IMPORTÂNCIA HISTÓRICA

O Hospital das Clínicas (HC) foi fundado em 14 de setembro de 1979. A data marca o início da transferência da unidade hospitalar do então Hospital Pedro II, ao lado do IMIP, para a edificação localizada no campus da Cidade Universitária, onde o hospital funciona hoje. Na verdade, as obras começaram na década de 1950 mas, por causa de problemas, só foram concluídas no final da década de 1970.

O HC foi criado para apoiar o ensino de graduação e pós-graduação do Centro de Ciências da Saúde, da Universidade Federal de Pernambuco (UFPE). O hospital-escola ainda é um dos principais centros de saúde da região e oferece atendimento altamente especializado. Para funcionar, o HC recebe recursos do governo federal, por meio dos ministérios da Saúde e da Educação.

Apesar dos problemas enfrentados hoje, não se pode negar a importância histórica dos hospital universitário. "O Hospital das Clínicas é uma instituição com 32 anos de prestação de serviço à população de Pernambuco, formando e especializando médicos de todo o estado. Profissionais que se tornaram referência nacional em suas áreas", afirmou o secretário de Saúde do estado, Antônio Carlos Figueira.
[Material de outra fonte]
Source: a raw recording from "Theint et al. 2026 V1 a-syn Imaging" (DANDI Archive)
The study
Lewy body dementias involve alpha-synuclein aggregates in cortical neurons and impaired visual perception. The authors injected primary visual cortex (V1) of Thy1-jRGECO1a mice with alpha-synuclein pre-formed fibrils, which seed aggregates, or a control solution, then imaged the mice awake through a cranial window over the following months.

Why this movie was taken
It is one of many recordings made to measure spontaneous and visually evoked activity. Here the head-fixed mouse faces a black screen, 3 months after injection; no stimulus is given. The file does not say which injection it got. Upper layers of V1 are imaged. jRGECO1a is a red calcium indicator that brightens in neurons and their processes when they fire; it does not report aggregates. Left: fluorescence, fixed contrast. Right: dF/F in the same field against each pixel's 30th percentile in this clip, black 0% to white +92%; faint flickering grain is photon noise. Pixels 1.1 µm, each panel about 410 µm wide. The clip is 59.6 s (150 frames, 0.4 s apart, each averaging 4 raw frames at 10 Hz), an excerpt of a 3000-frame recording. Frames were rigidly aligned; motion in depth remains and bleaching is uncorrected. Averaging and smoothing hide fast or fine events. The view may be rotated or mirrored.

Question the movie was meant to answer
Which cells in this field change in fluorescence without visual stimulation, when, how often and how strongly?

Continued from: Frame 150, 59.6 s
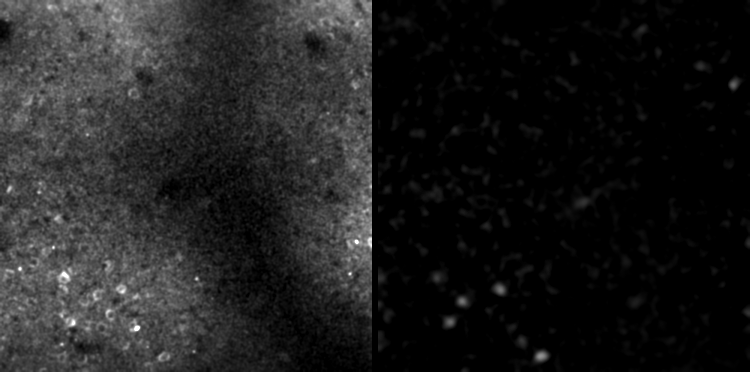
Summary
Pyramidal neurons in upper V1 fire even without visual stimulation, probably through recurrent cortical, thalamic and arousal-related input. Spikes admit calcium, jRGECO1a brightens, and the signal falls within a few hundred milliseconds as calcium is cleared. Here, small and changing groups of neurons took turns against a mostly quiet network. Co-activation peaked at 4.8 s, then in a dense bout at 17.2 to 18.0 s. The largest event built from 19.2 s to a field-wide peak at 20.8 s, when diffuse dF/F averaged 18%, and ended by 22.0 s. Smaller groups fired at 26.0 to 26.8, 32.0, 34.0, 38.8 to 39.2, 44.0 to 44.8, 46.4 and 55.6 s. Near-silence came at 1.6, 11.6 to 12.0, 13.6 to 14.0, 23.2, 27.2, 32.8 and 49.6 s. Fine puncta and dark unlabelled profiles kept their contrast through most of these changes, so large depth shifts did not cause them; small movements remain possible, most clearly at 38.4 to 38.8 s.

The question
The movie answers this in large part. About 65 sites, somata and perhaps some processes, rise at least 50% above their surroundings, in about 130 events. Events usually last 0.4 to 2 s, with a median of 0.8 s. About half of these sites do so once and half repeat, some four or five times. Clear repeaters are the ring at the cluster's lower shadow side (26.8, 32.0, 34.0, 42.8, 44.4 s), the shadow-margin neuron (44.4, 46.4, 52.4, 55.6 s) and the lateral-edge neuron across the shadow (4.8, 12.4, 17.6 s). Strength runs from barely above noise to the +92% display ceiling, so the largest events are underestimated.

Graded declines and plateaus, as at 17.6 to 18.8, 19.6 to 21.2 and 44.0 to 45.6 s, are the best evidence of sustained firing. Abrupt losses do not count against firing, because the half-decay in this kind of mouse is 0.11 to 0.18 s (PMC6181368). Touching cells, cells under the vessel shadow and true rates still need traces from the full recording at its original speed.

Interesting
1. Several tiny bright puncta and one compact bright cluster soma persist from 0.0 to 59.6 s, with little dF/F. The puncta are probably lysosomal indicator, which forms bright, less responsive spots in V1 neurons expressing jRGECO1a (PMC4846379) and also occurs in Thy1-jRGECO1a lines (PMC6181368); lipofuscin is an alternative. The soma could be unhealthy or rich in indicator. Persistence is clear, identity is not. Spectral imaging and lysosomal and aggregate staining would test this.

2. Some neurons fire repeatedly while bright neighbours stay quiet, even when they touch: at 38.4 s a compact cell was at the ceiling beside a much weaker ring neuron that had burst at 34.0 s. This could reflect stable differences in excitability or input. Confidence is good for a few cells and low for the population. Tracking the same cells across the 3000 frames and later sessions would test it.

3. Diffuse dF/F rises with the number of active somata, yet single cells reach the ceiling when it is minimal (26.4, 32.4, 37.6, 50.4 s). The diffuse signal probably reports shared dendritic and axonal input, and its source is unseen. Running alone may not explain it, since in darkness V1 excitatory neurons responded little to locomotion in other work (PMC5030095). Simultaneous running and pupil records, plus a calcium-insensitive reference fluorophore, would distinguish these.

Ele também citou a relevância das pesquisas científicas desenvolvidas na unidade de saúde, além da oferta de consultas e cirurgias especializadas para os pacientes da rede pública ao longo de três décadas. "A Secretaria Estadual de Saúde vai apoiar a implantação de um serviço de emergência 24h no HC, contribuindo com o Serviço Único de Saúde (SUS)", comentou o secretário.